A plan to protect, expand the Laser Lab gets underway
A three-part plan to protect and expand the University of Rochester’s Laboratory for Laser Energetics is gathering steam.

On a visit to the Laser Lab, Sen. Charles Schumer said he plans to call on Congress to include $75 million in federal funding for the LLE in the Fiscal Year 2018 spending bill. Schumer also expects to ask the Department of Energy to approve a new five-year cooperative agreement between the U.S. Department of Energy’s National Nuclear Security Administration and the Laser Lab in an effort to protect the laboratory. He also mentioned inviting NNSA Administrator Lisa Gordon-Hagerty to tour the LLE’s OMEGA Laser Facility.
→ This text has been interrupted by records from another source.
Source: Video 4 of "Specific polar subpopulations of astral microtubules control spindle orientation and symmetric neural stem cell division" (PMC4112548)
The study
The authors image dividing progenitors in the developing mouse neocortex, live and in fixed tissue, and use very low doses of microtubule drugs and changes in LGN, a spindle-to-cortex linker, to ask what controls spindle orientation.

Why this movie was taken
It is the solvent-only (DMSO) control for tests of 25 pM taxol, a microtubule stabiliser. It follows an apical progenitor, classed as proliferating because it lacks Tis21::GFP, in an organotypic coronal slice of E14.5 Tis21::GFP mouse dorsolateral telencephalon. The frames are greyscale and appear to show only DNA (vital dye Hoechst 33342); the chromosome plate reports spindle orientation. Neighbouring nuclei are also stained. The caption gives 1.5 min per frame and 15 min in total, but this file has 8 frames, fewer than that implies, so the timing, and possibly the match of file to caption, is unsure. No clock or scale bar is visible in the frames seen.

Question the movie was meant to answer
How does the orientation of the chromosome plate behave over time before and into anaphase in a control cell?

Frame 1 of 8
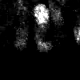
Apical progenitors are the epithelial stem cells of the developing neocortex. Each spans the wall from the ventricle to the basal lamina, moves its nucleus to the ventricular surface for mitosis, and rounds up there. In these cells, astral microtubules reach from the spindle poles to the cortex, where LGN, bound to NuMA and dynein, helps pull on them. A spindle lying parallel to the ventricle holds its chromosome plate perpendicular to it, so both daughters can inherit apical membrane, as proliferative divisions generally require. The study asks which astral microtubules keep this alignment. This solvent-only cell should show how much a plate normally rocks before anaphase, the baseline for 25 pM taxol.

Hoechst reports only DNA here, so spindle, cortex and LGN must be inferred. The likeliest dividing progenitor is the cell whose dim, irregular chromatin borders the DNA-free zone, presumably the ventricle, because apical mitoses sit there. Its chromosomes form a hook: a faint limb along the apicobasal axis and a denser foot bent sideways at the ventricular end. That fits chromosomes still congressing to the spindle equator, or a plate lying obliquely to the optical section. The much brighter smooth oval just basal to it, partly saturated, looks like a strongly stained neighbouring nucleus and touches the hook's basal end. The bend allows no reliable plate angle, and no sister sets have separated.

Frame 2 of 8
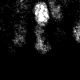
The progenitor is drawing its chromosomes towards a single plate. The sideways foot of chromatin at the ventricular end is shorter and less sharply bent, while the limb running basally has become denser and more continuous. Late congression would do this: kinetochore microtubules and chromokinesins bring outlying chromosomes to the spindle equator. A tilted plate turning edge-on, or moving into the optical section, would also do it, and the rise in DNA signal in the basal limb favours some contribution from these. The array is still bent, leaning roughly 15 degrees from the presumed apicobasal axis, and the remaining foot accounts for part of that lean, so it is not yet a measure of spindle orientation.

There is no anaphase separation. Two interphase nuclei flanking the mitotic cell shift basally, while its chromatin stays beside the ventricle. The neighbours therefore move relative to the mitotic cell, although Hoechst alone cannot separate nuclear migration from tissue deformation.

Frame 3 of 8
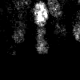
The progenitor's chromosomes now lie in a nearly straight column along the apicobasal axis, so the plate is close to edge-on and roughly perpendicular to the presumed ventricle. The foot at the ventricular end has shrunk to a small flare, and the array's lean falls from about 15 to about 4 degrees. Most of this change comes from the side chromatin joining or overlapping the main column, so it is better read as plate formation, or as an oblique plate turning into view, than as a whole spindle rotating in the plane of the image.

The spindle itself is unseen, but a plate in this position implies poles on the lateral sides of the cell. In other epithelia, LGN, NuMA and dynein at the lateral cortex pull on astral microtubules to hold such a planar spindle. Sister chromatids have not separated. The neighbouring nuclei continue to drift basally by different amounts, while the ventricular end of the plate hardly moves.

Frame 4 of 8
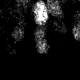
The progenitor remains before anaphase, with its chromosomes held in one column near-perpendicular to the presumed ventricle. The column leans about 8–10 degrees, some 5 degrees more than before. A spindle rocking under unequal astral pulls would look like this, but the plate is still ragged, with a small flare of chromatin at its ventricular end and a broader basal part. These uneven ends can shift the fitted axis by a similar amount, so slight rocking is possible rather than shown.

The plate keeps its breadth and contains no continuous gap that would mark parting sister chromatids. Its basal end still touches or overlaps the bright neighbouring nucleus, so its full length cannot be measured. The plate's ventricular end stays in place while a flanking interphase nucleus moves a little further basally. The system has changed little in this interval, as expected while the spindle checkpoint holds the cell before anaphase, although Hoechst does not report the checkpoint.

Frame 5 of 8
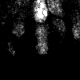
The progenitor has gathered its chromosomes into a compact, nearly straight metaphase-like plate. The ventricular flare has been absorbed, the width is almost even from end to end, and the DNA is densest along the midline. The plate now leans about 5 degrees, a return of roughly 5 degrees from the last frame. This could be a small rocking of the spindle as opposing astral pulls vary, but the loss of ragged ends could produce much of the change.

The basal end of the plate begins to clear the bright neighbouring nucleus, which has receded basally by about a tenth of the plate's length. The plate does not move with it: its ventricular end stays where it was. A flanking nucleus also withdraws further. Interphase nuclei are therefore moving past an apically held mitotic cell, probably by interkinetic migration or local tissue deformation. No sister chromatid separation is visible.

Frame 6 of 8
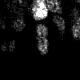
The progenitor holds a compact, straight chromosome plate, now fully separated from the bright neighbouring nucleus by a DNA-free gap. Its lean of about 5 degrees from the presumed apicobasal axis is unchanged from the last frame, as are its length and width. The spindle therefore holds a steady orientation in this plane over the interval, with its inferred axis close to parallel to the ventricle. Balanced astral pulling would do this, but a plate angle cannot show which forces are acting.

The densest chromatin has shifted from one central band to two faint parallel strands, with a shallow dip between them that is clearest halfway along the plate. This could be sister chromatids just beginning to part, or the two faces of a slightly turned plate. The plate has not widened and the strands remain joined, so anaphase is not established.

The gap opens because the neighbour's near end moves away basally; the plate does not shift towards the ventricle to make it.

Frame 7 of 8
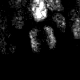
The dividing progenitor has entered anaphase. Its single chromosome plate has become two matched, roughly parallel chromatin sets beside the presumed ventricle, with clear DNA-free space between them. The bright nucleus just basal to them stays whole, as a non-dividing neighbour would.

The separation fits within one frame interval and already reaches about 0.6 of the former plate length. Known anaphase mechanisms explain it: separase cleaves cohesin, kinetochore microtubules shorten and the spindle elongates. Each set is about a quarter shorter than the plate was, as chromatids gather towards the poles or the sets tilt slightly out of the plane. Chromatin wisps facing the gap may be trailing chromosome arms.

The sister sets lean about 7 and 15 degrees from the presumed apicobasal axis, compared with about 5 for the plate, and they move apart along a line about 13 degrees from the presumed ventricle. The spindle therefore kept its near-planar orientation into anaphase, with at most a turn of several degrees. Balanced astral pulling would predict this, but Hoechst cannot show the forces or how apical membrane is shared.

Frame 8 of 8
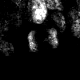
The progenitor is moving further through anaphase: its two sister chromatid sets lie about a quarter farther apart than before, a smaller gain than in the previous interval. Early separation is typically fast because kinetochore microtubules shorten while the spindle elongates; the slower advance here probably reflects chromatids nearing the poles. Each set is also about a tenth shorter. Chromosome arms are reported to shorten along their length in late anaphase (PMC11346515), and clustering at the poles would add to this, though a focus change could contribute. A faint wisp beside one set may be a trailing chromosome arm.

The separation axis stays within a few degrees of its previous direction, about 10 degrees from the presumed ventricle, and both sets now lean by about 8–10 degrees, so they are more nearly parallel. There is no clear spindle rotation during anaphase. That fits steady astral anchoring and places the future daughters side by side along the ventricle, as expected for a proliferative division. Orientation alone does not settle fate, however, because proliferative and neurogenic divisions can differ without a change in spindle orientation (PMC5110243). Neither cleavage nor daughter fate is visible.

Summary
An apical progenitor gathers its chromosomes at the spindle equator, holds them there and then separates them, while astral microtubules are thought to connect the poles to cortical pulling machinery. A spindle parallel to the ventricle makes a plate roughly perpendicular to it. Only DNA is seen here, so spindle and cortex are inferred.

At 1.5 min per frame, the movie spans about 10.5 min. The caption's 15 min does not fit 8 frames, but the sister sets separate at a pace similar to the companion taxol movie (Video 5) at its stated 1.5 min. The dividing chromatin lies between a brighter non-dividing nucleus and the presumed ventricle. It is bent at its ventricular end in frame 1 (0 min), straighter by frame 3 (3 min), and forms a compact, nearly upright bar in frames 5 and 6 (6–7.5 min). This could be late congression, or an oblique plate turning edge-on. Clear anaphase separation appears between frames 6 and 7 (7.5–9 min). By frame 8 (10.5 min) the sister sets are about a quarter farther apart, side by side along the presumed ventricle. Cytokinesis is not seen.

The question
The movie answers partly. Once straight, the plate leans about 4, 8–10, 5 and 5 degrees from the presumed apicobasal axis in frames 3 to 6, always in the same direction. Any in-plane rocking is therefore about 5 degrees, and ragged plate ends in frame 4 could account for it. The bent chromatin in frames 1 and 2 allows no reliable spindle angle. The sister sets lean 7 and 15 degrees in frame 7 and 8–10 degrees in frame 8, separating along a line 10–13 degrees from the presumed ventricle. The near-planar metaphase orientation thus carries into anaphase with at most a turn of several degrees.

This steadiness is not universal among controls: in a solvent-only neurogenic cell (Video 6) the plate axis ranges over about 19 degrees in the first four frames, then its chromatin appears as a ring seen face-on. Rotation out of the plane is hard to measure here. One control cell cannot define normal variability, establish the taxol effect, or show that astral pulling caused the steadiness.

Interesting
1. Interphase neighbours shift away from the presumed ventricle while the plate's ventricular end barely moves. One flanking nucleus recedes by about 0.6 of the plate length in frames 1–6 and is nearly lost by frame 8; others move less. The unequal shifts argue against simple drift and fit basalward interkinetic migration beside an anchored mitotic cell. Moderate confidence; focus change, frame alignment or tissue deformation could contribute. Test with 3D imaging, membrane label and a cell-cycle reporter.

2. A dark gap opens between the plate and the bright neighbour by frames 5 and 6, because the neighbour recedes basally. By frame 8 the neighbour's near end has moved partly back toward the ventricle, as the sister sets shorten and separate. The mitotic cell's changing shape may displace packed nuclei, or the neighbour may move independently. Low confidence; test with membrane imaging and mild actomyosin inhibition.

3. Each sister set is already about a quarter shorter than the plate in frame 7, and about 30% shorter by frame 8. Most of the change therefore accompanies anaphase onset, favouring gathering toward the poles, with later shortening of chromosome arms possibly adding to it. Tighter packing need not follow: electron microscopy of human cells found chromosome volume rising in late anaphase (PMC11346515). Moderate confidence, since tilt or focus could shorten the sets. Test with histone and centrosome markers in 3D, measuring set length and volume.

“Turning out the lights on the laser lab is a horrible idea, and I promise you, it will not happen under my watch,” Schumer said.
The Trump Administration’s Fiscal Year 2019 budget, announced last month, proposed significant cuts to the lab and a “three-year ramp-down” in federal support. During his visit, Schumer praised the LLE for creating jobs and advancing scientific research in physics, optics, and photonics.
“The Laser Lab is vital not only to Rochester but to the United States and our national security,” Schumer said. “We lead the world in physical science research, including technology, because we’ve invested in the hard sciences. It’s the future of America.”
Created in 1970, the laboratory is home to the Omega laser facility, the most powerful laser facility housed at any university and one of the most powerful of its kind in the world.
The OMEGA system includes a 60-beam, high-peak-power laser. A second four-beam system known as OMEGA EP became operational in 2008. The $100 million-plus facility can produce laser powers of over 1,000-billion watts, and has kept the lab’s facilities at the cutting edge of laser-science technology.